A special offering for missions was being taken up. As the plate came to one pew, the man at the end whispered to the steward, "Not me. I don't believe in missions!" To which the steward replied, "Then you'd better take something out. It's for the heathen!"

Being a Christian means being involved in mission. According to the gifts and calling of the Lord, we are all involved.

And a Promise...

The disciples had been deserters. But Jesus, about to commit the mission to them, was not about to desert them! Yes, his physical presence would be removed, but he would always be with them through the Holy Spirit.

"Go, then, to all peoples everywhere and make them my disciples: baptise them in the name of the Father, the Son and the Holy Spirit, and teach them to obey everything I have commanded you. And I will be with you always to the end of the age."

That was the plan. It is still the plan. And the promise still stands.

Tonight we have met to induct Hedley Fihaki as Minister of the Word in the Bowen Uniting Church, and to welcome Hedley, 'Amelia and Gordon into our midst. You have called Hedley because the Lord has called you. The Lord has committed to this congregation the task of going and making disciples in the Bowen district - a task which you share with other churches.

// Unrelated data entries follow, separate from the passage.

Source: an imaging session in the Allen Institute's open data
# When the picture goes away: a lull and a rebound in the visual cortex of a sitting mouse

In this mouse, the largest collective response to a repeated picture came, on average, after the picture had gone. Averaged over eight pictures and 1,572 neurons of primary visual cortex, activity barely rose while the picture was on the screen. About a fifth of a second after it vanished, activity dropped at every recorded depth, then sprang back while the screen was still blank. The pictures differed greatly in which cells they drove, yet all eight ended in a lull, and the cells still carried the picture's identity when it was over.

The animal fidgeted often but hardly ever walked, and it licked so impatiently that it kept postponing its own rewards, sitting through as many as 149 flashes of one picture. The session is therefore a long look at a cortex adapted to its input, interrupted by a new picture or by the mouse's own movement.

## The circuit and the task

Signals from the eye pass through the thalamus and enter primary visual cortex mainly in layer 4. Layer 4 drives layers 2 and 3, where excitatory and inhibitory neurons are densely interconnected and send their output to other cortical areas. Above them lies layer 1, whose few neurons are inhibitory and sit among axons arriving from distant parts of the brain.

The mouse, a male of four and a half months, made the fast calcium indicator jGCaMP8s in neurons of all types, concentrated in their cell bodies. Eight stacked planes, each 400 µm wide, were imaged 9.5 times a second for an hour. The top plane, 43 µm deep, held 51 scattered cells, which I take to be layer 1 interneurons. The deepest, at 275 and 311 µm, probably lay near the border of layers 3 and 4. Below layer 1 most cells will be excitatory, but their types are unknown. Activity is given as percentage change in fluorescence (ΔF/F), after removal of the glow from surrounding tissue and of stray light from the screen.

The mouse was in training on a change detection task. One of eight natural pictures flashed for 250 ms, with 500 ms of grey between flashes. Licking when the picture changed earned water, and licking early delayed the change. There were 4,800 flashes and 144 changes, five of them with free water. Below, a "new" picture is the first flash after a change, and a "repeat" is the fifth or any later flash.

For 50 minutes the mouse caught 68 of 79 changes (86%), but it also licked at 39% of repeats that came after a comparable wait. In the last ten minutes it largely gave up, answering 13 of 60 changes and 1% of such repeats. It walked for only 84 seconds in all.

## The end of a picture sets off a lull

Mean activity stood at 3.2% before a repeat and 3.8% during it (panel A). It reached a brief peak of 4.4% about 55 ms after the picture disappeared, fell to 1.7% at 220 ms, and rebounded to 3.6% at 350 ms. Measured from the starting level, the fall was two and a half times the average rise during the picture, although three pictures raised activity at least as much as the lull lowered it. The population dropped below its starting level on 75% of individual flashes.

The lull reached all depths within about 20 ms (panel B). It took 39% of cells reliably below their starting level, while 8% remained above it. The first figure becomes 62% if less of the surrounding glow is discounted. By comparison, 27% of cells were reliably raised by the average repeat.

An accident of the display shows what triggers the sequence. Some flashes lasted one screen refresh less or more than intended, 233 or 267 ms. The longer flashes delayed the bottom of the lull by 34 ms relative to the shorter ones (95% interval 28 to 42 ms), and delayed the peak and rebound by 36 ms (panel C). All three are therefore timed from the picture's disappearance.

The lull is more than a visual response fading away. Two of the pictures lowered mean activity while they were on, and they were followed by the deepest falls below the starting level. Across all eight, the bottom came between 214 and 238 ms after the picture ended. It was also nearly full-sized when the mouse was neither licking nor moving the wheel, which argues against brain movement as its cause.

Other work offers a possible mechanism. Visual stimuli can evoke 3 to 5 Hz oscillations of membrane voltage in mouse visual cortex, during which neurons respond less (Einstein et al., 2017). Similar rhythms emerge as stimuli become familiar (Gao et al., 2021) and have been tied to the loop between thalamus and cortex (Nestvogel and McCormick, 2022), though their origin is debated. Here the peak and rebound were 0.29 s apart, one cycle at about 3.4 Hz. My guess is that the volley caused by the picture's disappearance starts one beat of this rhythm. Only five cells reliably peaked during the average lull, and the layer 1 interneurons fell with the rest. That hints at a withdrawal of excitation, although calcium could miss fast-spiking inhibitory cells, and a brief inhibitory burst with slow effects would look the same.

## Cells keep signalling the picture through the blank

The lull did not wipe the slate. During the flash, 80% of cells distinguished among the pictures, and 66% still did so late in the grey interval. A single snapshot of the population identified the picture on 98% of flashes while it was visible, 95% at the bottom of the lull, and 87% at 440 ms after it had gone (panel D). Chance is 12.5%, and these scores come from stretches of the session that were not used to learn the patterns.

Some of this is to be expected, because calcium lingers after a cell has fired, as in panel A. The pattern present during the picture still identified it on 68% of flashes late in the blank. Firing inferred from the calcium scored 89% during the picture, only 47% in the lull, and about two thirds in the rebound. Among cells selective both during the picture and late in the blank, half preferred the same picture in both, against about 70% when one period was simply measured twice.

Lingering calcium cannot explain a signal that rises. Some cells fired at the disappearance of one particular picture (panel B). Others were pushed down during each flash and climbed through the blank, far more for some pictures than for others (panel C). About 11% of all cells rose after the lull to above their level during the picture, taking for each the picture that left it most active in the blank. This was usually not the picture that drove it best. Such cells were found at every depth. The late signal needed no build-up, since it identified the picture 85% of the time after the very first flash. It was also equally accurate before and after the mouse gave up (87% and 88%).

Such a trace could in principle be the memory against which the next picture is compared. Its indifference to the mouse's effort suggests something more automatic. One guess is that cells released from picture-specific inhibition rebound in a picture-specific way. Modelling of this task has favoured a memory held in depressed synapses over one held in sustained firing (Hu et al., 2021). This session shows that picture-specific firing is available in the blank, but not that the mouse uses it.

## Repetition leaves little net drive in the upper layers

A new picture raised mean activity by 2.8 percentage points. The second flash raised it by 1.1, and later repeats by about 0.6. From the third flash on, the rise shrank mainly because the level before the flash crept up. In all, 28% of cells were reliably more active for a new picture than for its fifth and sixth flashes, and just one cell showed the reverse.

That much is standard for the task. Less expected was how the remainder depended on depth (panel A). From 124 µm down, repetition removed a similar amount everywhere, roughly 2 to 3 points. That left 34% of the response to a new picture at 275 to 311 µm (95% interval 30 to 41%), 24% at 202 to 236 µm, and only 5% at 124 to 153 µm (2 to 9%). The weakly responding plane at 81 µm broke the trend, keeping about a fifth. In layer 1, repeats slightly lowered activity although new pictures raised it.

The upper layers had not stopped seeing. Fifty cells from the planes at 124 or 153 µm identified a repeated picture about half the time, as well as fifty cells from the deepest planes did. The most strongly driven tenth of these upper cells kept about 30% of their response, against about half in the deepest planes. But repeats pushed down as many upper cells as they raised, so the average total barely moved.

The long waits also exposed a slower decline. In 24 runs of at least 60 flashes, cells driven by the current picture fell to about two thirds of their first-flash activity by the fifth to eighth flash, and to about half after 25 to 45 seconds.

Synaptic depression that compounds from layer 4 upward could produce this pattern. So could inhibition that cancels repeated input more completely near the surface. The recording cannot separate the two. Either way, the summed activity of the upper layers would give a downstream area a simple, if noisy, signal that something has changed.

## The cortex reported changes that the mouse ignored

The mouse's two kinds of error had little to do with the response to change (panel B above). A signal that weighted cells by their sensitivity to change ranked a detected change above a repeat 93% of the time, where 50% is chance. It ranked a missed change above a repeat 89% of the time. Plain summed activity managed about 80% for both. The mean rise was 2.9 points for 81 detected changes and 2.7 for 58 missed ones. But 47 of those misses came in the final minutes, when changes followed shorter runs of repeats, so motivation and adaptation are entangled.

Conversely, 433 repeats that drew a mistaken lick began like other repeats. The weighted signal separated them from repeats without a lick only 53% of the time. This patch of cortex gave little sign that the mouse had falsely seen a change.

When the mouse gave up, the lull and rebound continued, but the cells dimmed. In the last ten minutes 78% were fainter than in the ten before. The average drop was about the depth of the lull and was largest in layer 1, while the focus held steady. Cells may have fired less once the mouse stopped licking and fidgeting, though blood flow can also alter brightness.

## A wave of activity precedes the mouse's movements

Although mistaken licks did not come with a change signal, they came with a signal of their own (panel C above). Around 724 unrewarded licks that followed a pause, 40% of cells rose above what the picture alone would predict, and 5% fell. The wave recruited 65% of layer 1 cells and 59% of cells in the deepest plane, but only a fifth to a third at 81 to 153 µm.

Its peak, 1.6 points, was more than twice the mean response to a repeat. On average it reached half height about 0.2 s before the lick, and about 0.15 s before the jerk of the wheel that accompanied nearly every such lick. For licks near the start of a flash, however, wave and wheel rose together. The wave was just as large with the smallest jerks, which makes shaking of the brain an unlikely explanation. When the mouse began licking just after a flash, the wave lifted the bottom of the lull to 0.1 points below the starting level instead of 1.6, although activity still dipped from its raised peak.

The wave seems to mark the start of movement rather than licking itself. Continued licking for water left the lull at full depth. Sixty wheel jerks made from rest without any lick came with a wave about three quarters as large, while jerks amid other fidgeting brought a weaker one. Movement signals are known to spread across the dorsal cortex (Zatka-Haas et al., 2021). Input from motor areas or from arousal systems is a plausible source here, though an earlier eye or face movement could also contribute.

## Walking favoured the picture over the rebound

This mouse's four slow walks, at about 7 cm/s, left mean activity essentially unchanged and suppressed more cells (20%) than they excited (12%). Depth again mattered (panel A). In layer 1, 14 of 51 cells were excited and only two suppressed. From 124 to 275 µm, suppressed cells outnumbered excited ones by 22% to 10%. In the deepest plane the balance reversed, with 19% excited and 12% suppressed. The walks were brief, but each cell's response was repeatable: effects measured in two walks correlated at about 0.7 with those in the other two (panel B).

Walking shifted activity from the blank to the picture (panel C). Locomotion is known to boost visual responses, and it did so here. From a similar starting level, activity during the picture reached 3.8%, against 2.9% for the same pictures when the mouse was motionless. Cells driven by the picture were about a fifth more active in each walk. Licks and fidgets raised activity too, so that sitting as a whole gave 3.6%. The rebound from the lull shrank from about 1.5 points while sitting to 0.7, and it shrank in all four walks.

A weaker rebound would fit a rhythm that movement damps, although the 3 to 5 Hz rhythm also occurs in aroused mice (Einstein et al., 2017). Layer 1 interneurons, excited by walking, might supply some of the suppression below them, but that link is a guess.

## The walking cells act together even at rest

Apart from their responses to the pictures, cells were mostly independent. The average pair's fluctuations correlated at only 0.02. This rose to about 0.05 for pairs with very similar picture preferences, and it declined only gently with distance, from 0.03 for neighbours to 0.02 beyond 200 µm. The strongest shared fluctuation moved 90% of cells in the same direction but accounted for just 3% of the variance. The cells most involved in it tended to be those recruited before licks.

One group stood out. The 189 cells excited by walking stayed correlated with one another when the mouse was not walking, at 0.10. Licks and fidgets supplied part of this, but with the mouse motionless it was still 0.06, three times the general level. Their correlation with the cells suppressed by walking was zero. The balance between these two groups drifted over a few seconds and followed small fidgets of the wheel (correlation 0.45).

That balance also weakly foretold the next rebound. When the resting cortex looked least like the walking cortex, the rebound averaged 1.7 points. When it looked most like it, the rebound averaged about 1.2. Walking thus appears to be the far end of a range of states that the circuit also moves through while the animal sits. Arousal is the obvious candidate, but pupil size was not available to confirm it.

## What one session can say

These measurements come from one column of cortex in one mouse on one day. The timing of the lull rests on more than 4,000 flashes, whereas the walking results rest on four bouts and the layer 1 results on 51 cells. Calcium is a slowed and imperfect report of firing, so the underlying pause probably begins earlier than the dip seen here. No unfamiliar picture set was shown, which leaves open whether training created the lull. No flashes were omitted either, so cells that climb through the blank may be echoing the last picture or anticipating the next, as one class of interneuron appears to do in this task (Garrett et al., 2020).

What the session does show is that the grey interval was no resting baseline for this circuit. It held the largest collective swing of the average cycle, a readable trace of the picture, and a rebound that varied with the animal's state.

You haven't called Hedley to do this work for you, but to do it with you - to work alongside you in the gospel task. You have recognised Hedley's gifts - they will complement and strengthen your gifts.

I challenge you in the name of Christ - commit yourself afresh to Jesus as your Saviour and Lord! Hear and obey his call to use the gifts he has given to each of you - moving forward and outward together with the gospel of his grace.

And don't forget - the Lord is with you always to the end of the age! God bless you all!


© Peter J. Blackburn, Bowen Uniting Church, Induction of Hedley Fihaki, 31 January 2001
Except where otherwise noted, Scripture quotations are from the Good News Bible, © American Bible Society, 1992.